■ Supplied material ■
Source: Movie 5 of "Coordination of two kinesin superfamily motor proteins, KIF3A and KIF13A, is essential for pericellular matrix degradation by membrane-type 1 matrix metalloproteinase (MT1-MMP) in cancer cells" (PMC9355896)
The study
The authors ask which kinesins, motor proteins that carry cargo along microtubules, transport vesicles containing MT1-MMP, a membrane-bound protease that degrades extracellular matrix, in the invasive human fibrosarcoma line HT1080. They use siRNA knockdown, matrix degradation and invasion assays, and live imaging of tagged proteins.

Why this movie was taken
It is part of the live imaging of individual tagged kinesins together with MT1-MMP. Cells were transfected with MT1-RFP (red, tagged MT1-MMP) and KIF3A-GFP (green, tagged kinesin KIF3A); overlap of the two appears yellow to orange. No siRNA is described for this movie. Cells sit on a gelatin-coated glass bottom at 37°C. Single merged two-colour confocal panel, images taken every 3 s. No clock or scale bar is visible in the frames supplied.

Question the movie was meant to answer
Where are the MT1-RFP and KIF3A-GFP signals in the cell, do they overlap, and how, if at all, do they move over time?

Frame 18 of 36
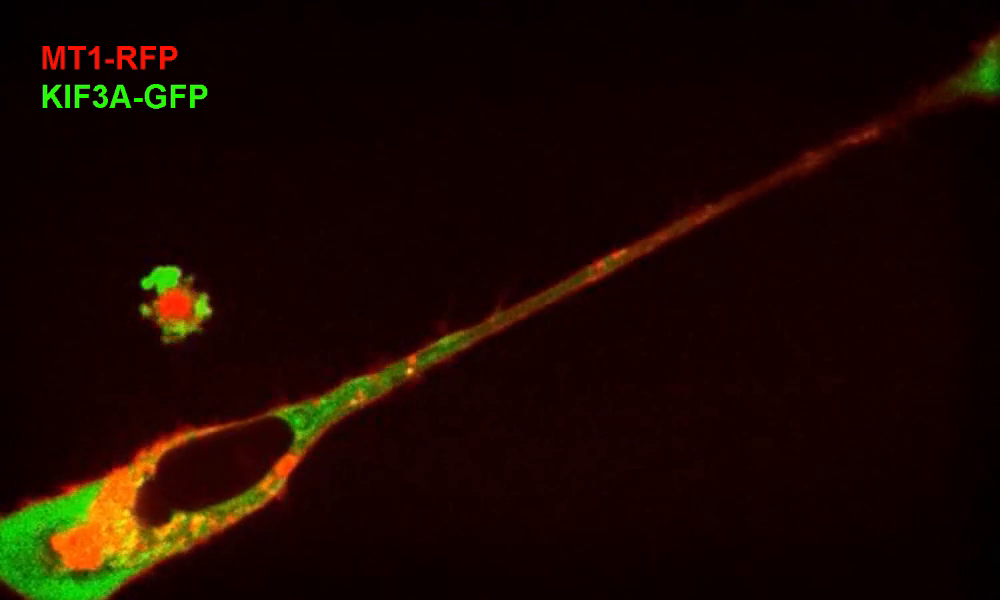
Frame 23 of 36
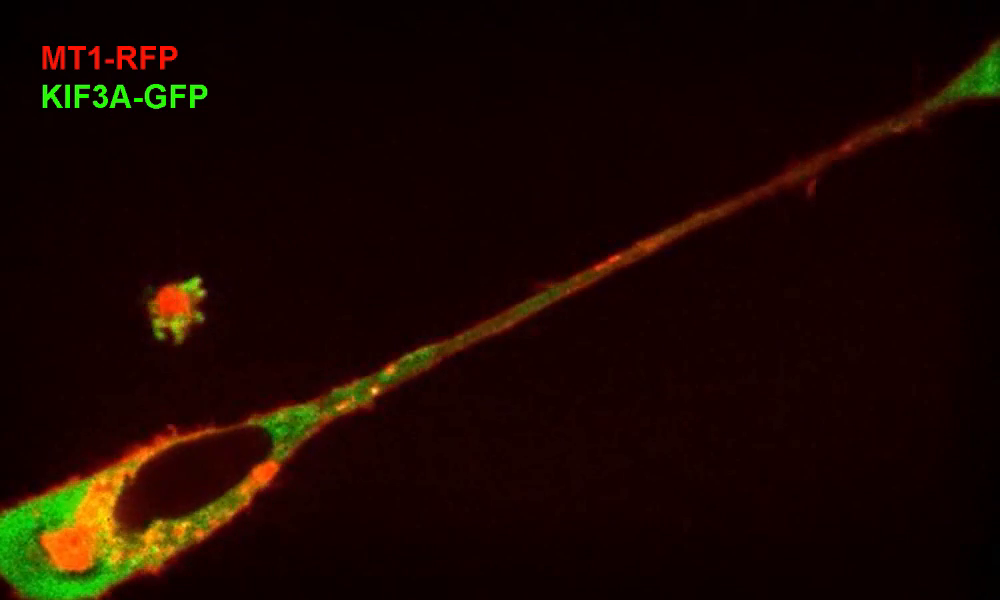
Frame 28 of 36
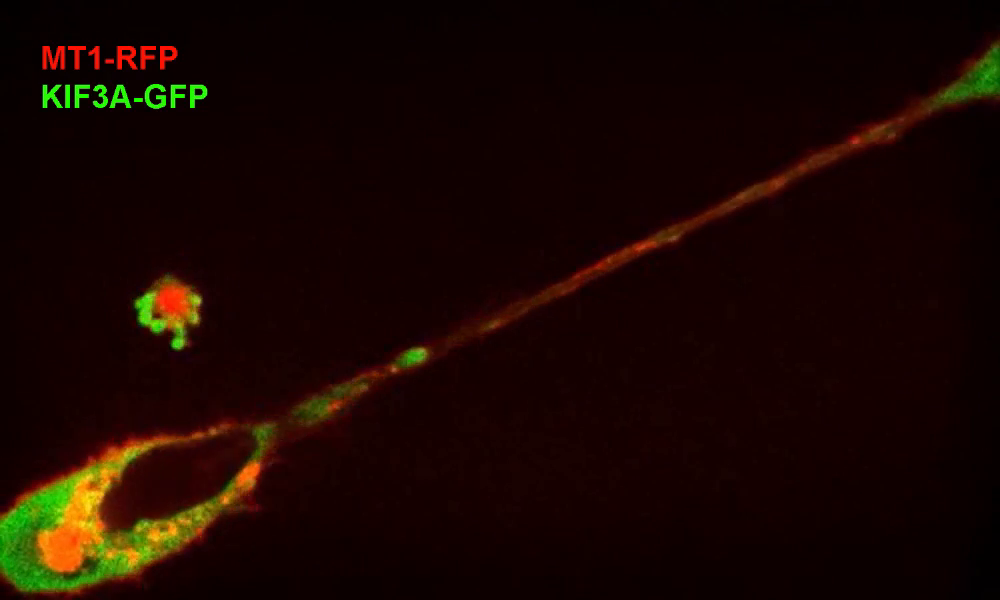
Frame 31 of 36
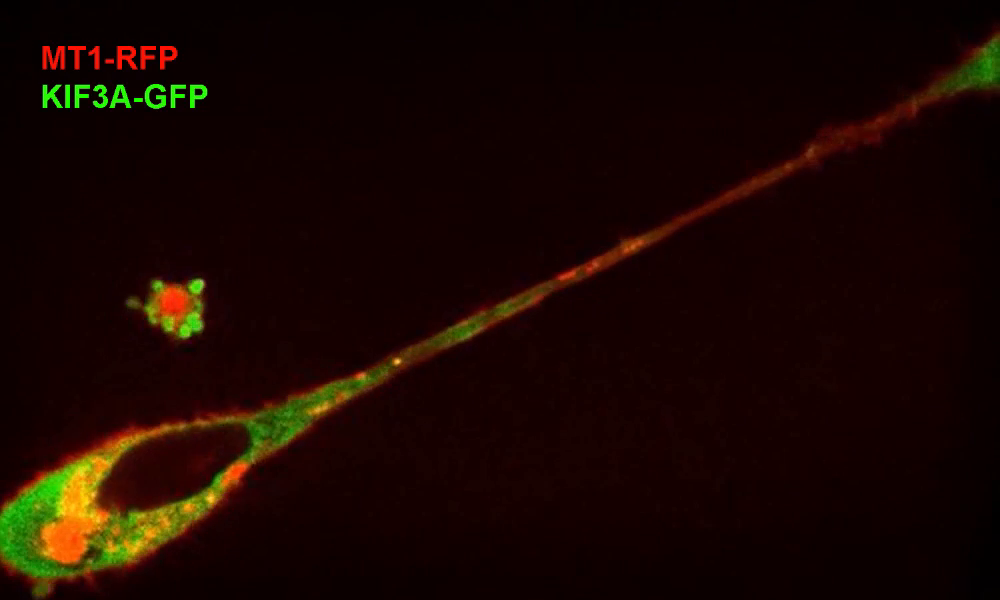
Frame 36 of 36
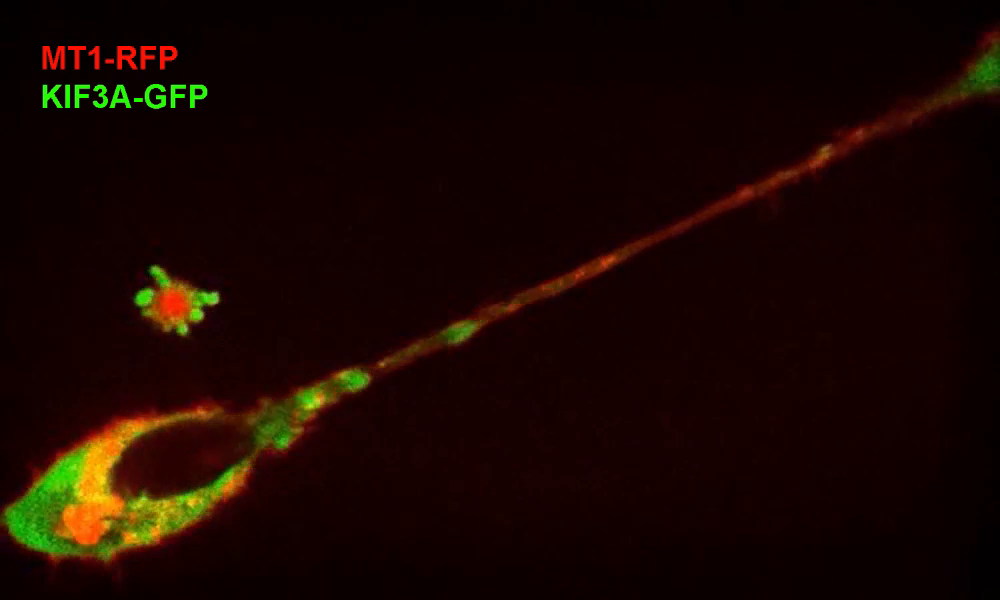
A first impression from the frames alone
A spot with coincident MT1-RFP and KIF3A-GFP peaks turns from inward to outward movement while the body is still retreating. Seen: a compact spot with both signals moves toward the oval until about frame 24, then lies farther out by frame 29 and stays sharp there. The oval is still moving the opposite way for most of that time. Inference: this is the strongest candidate in the movie for active outward movement of a carrier bearing motor and protease, because bulk retraction has the wrong sign. The earlier inward excess over the oval would need a second motor or uneven flow. Established: in macrophages kinesin-2 moves MT1-MMP vesicles outward and dynein moves them inward. Weak point: the spot dims and the process base reshapes in frames 26-28, and a KIF3A-rich bead comes inward to about the same place by frame 29. The sharp spot of frames 29-31 could therefore be a different one that arrived from farther out with the bead.

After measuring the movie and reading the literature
A protease spot apparently reverses in a retracting tail
In one retracting cancer cell, one spot carrying both a matrix-cutting protease and a motor protein drifts toward the cell body and then apparently turns and moves about 4 micrometres outward, but the turn happens while the neck of the cell pinches, so motor transport cannot be told from local squeezing.

This is one spot in one cell, and the frames that matter are the dimmest. The body of a fibrosarcoma cell retreats down a thin process; the outer end of its dark oval moves from +61 to -55 px between frames 1 and 29. A compact spot labelled for MT1-MMP and KIF3A moves inward, from s 145 in frame 14 to 79 in frame 24, faster than the oval.

The first reader did not mention a second, broader, red-rich spot on the opposite edge of the neck. The two draw level in frames 25-26 as the neck narrows and dims. In frame 29 a compact dual spot lies at s 113 and a broad red-rich one at s 82. Distance cannot say who is who. Green-to-red ratio can, in part: 0.82 before and 0.81 after for the dual spot, 0.50 and 0.41 for the red-rich one, with matching sizes. But in frame 26 the ratios do not separate, some values overlap, red is saturated, and weak dual peaks exist farther out. I put identity at about 70%.

If it is one spot, it moved about 34 px (roughly 4 um) outward while its neighbour went 18 px inward, the oval 17 px inward, and a green bead inward past it; two weak spots nearby hardly moved. Bulk retraction cannot do this. A motor would. So might local squeezing: just then green signal leaves the pinched neck and the bead outside it fills. Signal is lost overall at the same time, so flow cannot be measured. I give motor transport of this spot about 40%, squeezing 30%, and the identity or focus alternatives 30%. Nothing tests whether KIF3A does the work, or which way microtubules point.

Speed does not help. The legend says 3 s per frame, but Fig. 5g of this cell steps by 20 s and Methods allow 2-30 s. The paper's own mean speeds range from about 0.03 to 0.8 um/s.

The event repeats in 0 of 4 other movies, of which only Movie 6 was a usable test, and that has no pinching neck. The paper reports linear and oscillating dual vesicles; its figure follows another vesicle, and its circle marks this one only on the inward leg. The nearest opened paper is the source itself. Opposite-direction transport of MT1-MMP vesicles is already attributed to kinesins and dynein. What is left is a single ambiguous example of a known behaviour.

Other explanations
1. B is one spot, pushed outward by local squeezing or neck reshaping: about 30%. For: green redistribution and timing. Against: A in the same neck moves inward, the s 73 spot is still, and B ends up outside the inward-moving bead. A divergent squeeze could still do much of this.
2. The f29 spot arrived with the bead from farther out: about 15%. For: weak dual peaks do exist outside and in the bead rim, and everything is dim in f26-f28. Against: none outside matches B's strength in f23-f25, and a compact dual spot (ratio 0.66-0.72) already lies inside the bead at s 107 in f28.
3. B and A did not cross, and A reversed: about 12%. For: distances as good. Against: colour and size would both have to exchange.
4. Focus or tilt alone: about 3%. It may explain the dimming but not easily opposite axial shifts of two adjacent spots (inference).
Excluded: whole-cell retraction or stage drift, wrong sign.

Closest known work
PMC9355896 (source, opened in passages) is nearest: same cell line, markers and movie, linear or oscillatory dual vesicles. Left as new: only one apparent inward-to-outward turn during tail retraction. PMC10494930 (opened in passages): MT1-MMP vesicles in macrophages; cites Wiesner 2010 for kinesin-1 and -2 outward and dynein inward; differs in cell type and finds only 2.0% KIF3A overlap. Wiesner 2010 itself was not available. Abstract only: PMC10662051 (reversals with dynein and kinesin-3 in vitro), PMC9545524 (kinesins against dynein in vitro), PMC9452499 (bidirectional lysosomes).

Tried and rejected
Automatic tracking did not recover the outward leg: its best outward five-step move in the main movie was 0.74 um, because the spots fade and cross; it failed on the case I can see, so it says nothing about frequency. Linking by distance: undecided. Neck texture correlation at s 200 and 280 was unstable and not used. A conserved-green flow estimate was tried and failed because total green is not conserved. KIF3A knockdown against control movies: not a matched test.

■ What to work on ■
Write out the records above exactly. Begin with the first line, end with the line holding "Frame 36 of 36", and drop the pictures.

■ Answer area ■
Source: Movie 5 of "Coordination of two kinesin superfamily motor proteins, KIF3A and KIF13A, is essential for pericellular matrix degradation by membrane-type 1 matrix metalloproteinase (MT1-MMP) in cancer cells" (PMC9355896)
The study
The authors ask which kinesins, motor proteins that carry cargo along microtubules, transport vesicles containing MT1-MMP, a membrane-bound protease that degrades extracellular matrix, in the invasive human fibrosarcoma line HT1080. They use siRNA knockdown, matrix degradation and invasion assays, and live imaging of tagged proteins.

Why this movie was taken
It is part of the live imaging of individual tagged kinesins together with MT1-MMP. Cells were transfected with MT1-RFP (red, tagged MT1-MMP) and KIF3A-GFP (green, tagged kinesin KIF3A); overlap of the two appears yellow to orange. No siRNA is described for this movie. Cells sit on a gelatin-coated glass bottom at 37°C. Single merged two-colour confocal panel, images taken every 3 s. No clock or scale bar is visible in the frames supplied.

Question the movie was meant to answer
Where are the MT1-RFP and KIF3A-GFP signals in the cell, do they overlap, and how, if at all, do they move over time?

Frame 18 of 36
Frame 23 of 36
Frame 28 of 36
Frame 31 of 36
Frame 36 of 36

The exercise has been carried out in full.